One of the most fascinating illusions human perception is prone to is that of colour constancy. The astounding effect of this illusion is most clearly seen in this powerful illustration created by R. Beau Lotto. The blue tiles on the left and the yellow tiles on the right are both represented by the same neutral grey, but are perceived as completely different local colours within different colour spaces. This is the effect of our brain working to maintain consistent local colours of objects regardless of changing lighting conditions. Whilst this has significant advantages for survival and in our day to day lives, this illusion wreaks havoc on our ability to see the true colour of what we perceive and make accurate judgements on what colour to mix when working to make believable representational paintings.
Students often make the mistake of relying too much on their idea of the inherent or ‘local’ colour of an object. The local colour of an object is the colour seen in a perfectly balanced white light, such as the light of a fully overcast day. Thinking in this way can lead us into trouble as the perceived colour is always heavily affected by the character of the light source: a red object may present a purple colour in the lights if lit by a sufficiently cool light source or orange if lit by something warm. To combat this phenomenon, LARA students are encouraged to focus on ‘painting the light’ of their subject rather than focusing on the ‘colour’ of the objects themselves. Colour choices must be made within their proper context.

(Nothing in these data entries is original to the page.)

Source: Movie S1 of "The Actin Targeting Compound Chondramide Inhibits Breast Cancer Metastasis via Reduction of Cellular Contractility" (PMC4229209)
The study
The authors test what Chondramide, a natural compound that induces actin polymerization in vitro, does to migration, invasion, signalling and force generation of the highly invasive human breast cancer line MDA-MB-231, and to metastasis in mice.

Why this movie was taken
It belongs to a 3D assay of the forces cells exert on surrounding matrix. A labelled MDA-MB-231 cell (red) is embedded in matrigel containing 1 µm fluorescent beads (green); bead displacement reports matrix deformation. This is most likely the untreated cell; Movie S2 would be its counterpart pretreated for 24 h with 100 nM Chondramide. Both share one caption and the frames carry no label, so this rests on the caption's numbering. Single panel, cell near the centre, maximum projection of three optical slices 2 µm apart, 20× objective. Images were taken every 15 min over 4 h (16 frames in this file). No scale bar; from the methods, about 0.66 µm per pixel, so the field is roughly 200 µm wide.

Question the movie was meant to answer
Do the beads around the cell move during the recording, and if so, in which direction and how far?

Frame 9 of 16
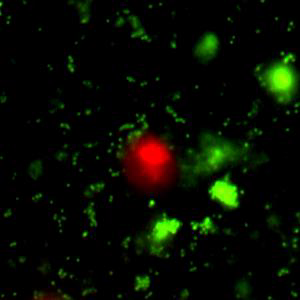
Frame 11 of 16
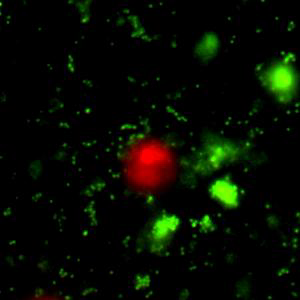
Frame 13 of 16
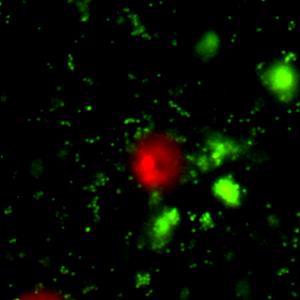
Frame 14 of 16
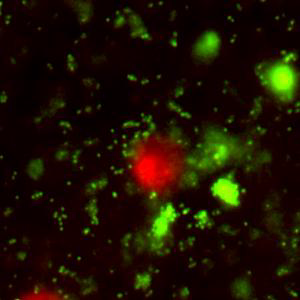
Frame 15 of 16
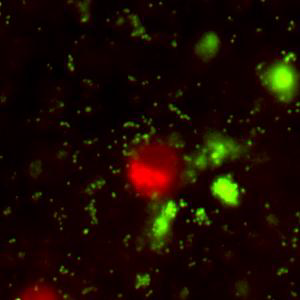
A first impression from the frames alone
A bead clump turns to point at the cell and is drawn out, as if pulled along a narrow path. Seen: the clump lies sideways at first, then turns and lengthens until its long axis points at the lower pole. Its near end rises much more than its far end (notes: about 15 versus 5 µm, about 35° of swing), mostly in frames 13-16. A hazy strand of bead material lies between clump and cell from about frame 13. Known: cells in fibrous gels can transmit force along narrow aligned tracts or thin protrusions. Inference: a radially symmetric pull on soft matrigel would not easily rotate and stretch one clump like this, so a thin unlabelled protrusion or a tract of aligned matrix may be pulling. Depth change in frames 14-16 could exaggerate the lengthening, but the turn begins earlier.

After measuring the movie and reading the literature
One-sided pull turns and stretches a bead clump
In the last hour of the recording of one cancer cell in gel, one end of one bead clump was drawn about 10 µm towards the cell while its other end stayed put, so the pull was uneven there; the movie does not show what carried the pull.

This is one clump beside one cell, and what carried the pull could not be tested: there is no membrane, actin or matrix label, and no z-stack.

A tumour cell in Matrigel is expected to drag beads inwards. Here a clump below the cell also turned and lengthened. With equal-area masks its axis went from about 25° to 63°, mostly after frame 12, and its length from 28 to 40 px in the last hour while it narrowed. Its near end moved 9.8 µm and its far end 0.8 µm; tracking forward and back gives the same. Among clumps followed in that hour, it alone lengthened by 30%: 1 of 6 in this movie, 0 of 13 in the presumed treated one. Turning is less special, since two treated-movie clumps turned 27-29°, though with unreliable axes. Drift is under a pixel. Display changes at frame 14, but the turn was under way and the length persisted when brightness fell back. Tilt out of the plane remains possible.

Two details of the first reading fail. The clump ends about 40° off the direction to the cell centre. The haze in the gap lies left of the drawn-out end and follows a bead that blurred there.

The inference of uneven pull survives, locally and late. Three of five landmarks at similar distance moved in by 12-26 px and two barely moved; the single bead's identity held in both directions. Against a stronger claim, validated sectors over the whole movie show no excess on this side, the paper's map shows its strongest motion elsewhere, the movers converge inside the cell, and neither a cell-centred nor a free point pull fits well. Unvalidated tracking hints at one-sided motion in the treated movie too. A protrusion, compacted matrix or uneven stiffness would all look like this.

Fig 6A uses this same cell as its DMSO example, and its velocity map has a fast spot beside the clump; the text reports only inward motion. Uneven, changing pull by MDA-MB-231 cells is published in collagen (PMC3316584), and local protrusive force in Matrigel in PMC9523704. What is left as new is a single case of a bead clump turned and lengthened, a modest example of known behaviour.

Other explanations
(1) Symmetric radial pull, about 8%. For: it can turn an oblique clump. Against: best cell-centred power law predicts 38 to 49° and shortening (22.9 to 20.4 px) against 63° and 31.0 px seen, rms 10 px. A free pull point predicts the length (32.7 px) but not the turn (43°), rms 6.6 px; its exponent is extreme and only five points were fitted, so neither point model describes the data and a local point pull is not positively supported. (2) Depth or focus change and out-of-plane tilt, about 17% as main cause, possible contributor. For: three-slice projection, brightness jumps, blurring beads. Against: both ends track forward and back, and 5 of 5 other S1 clumps did not lengthen at equal mask area. (3) Display scaling or drift, under 3%: equal-area masks, drift under 1 px. (4) Uneven gel or stiff aggregates steering an even pull, about 25% as the carrier of the unevenness (counted inside the best explanation); not separable here.

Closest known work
Nearest opened: PMC3316584 (passages): MDA-MB-231 in collagen, 3D bead tracking; invasive cells give anisotropic displacement fields, largest at the poles, and strain-energy changes precede turns of migration. Same: cell line, uneven and changing pull. Differs: collagen, elongated cells. Left as new: only that a roundish cell in bead-loaded Matrigel turned and lengthened one bead clump (n=1). PMC9523704 (passages): MDA-MB-231 protrusions in Matrigel displace tracer beads within minutes. Same: cell line, matrix, local force. Differs: nanoscale displacements during extension, not a 10-17 µm inward drag. Not opened beyond the search abstract: PMC4909212, collagen contraction fields of invasive breast cancer cells; PMC7374753, fibroblast lateral protrusions pulling fibres.

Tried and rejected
Validated dense tracking kept 64 of 218 spots and none on the moving patch, so five landmarks were chosen by hand and then tracked forward and back. Unvalidated grid tracking put the largest motion at lower right in S1 (21.9 px), but the validated tracks do not show it, so it is not used; it also gave one-sided motion in S2 (about 6 px in the right and upper-right sectors, about 0 elsewhere), so unevenness may not be special to the untreated cell. A strand joining clump tip and cell was looked for and not found: the haze is offset. Point-pull models fit poorly.

Nowhere was this idea of ‘painting the light’ more thoroughly explored than in Claude Monet’s series of Haystack paintings. Completed between the years 1888 and 1891, Monet explores an extraordinary range of light effects on the most humble of subjects. Students would do well to study the enormous range of hues and saturations that Monet recorded so delicately from the same subject. For him every new painting was a new puzzle to be solved, nothing was assumed. This is the attitude we should always take when approaching a new painting.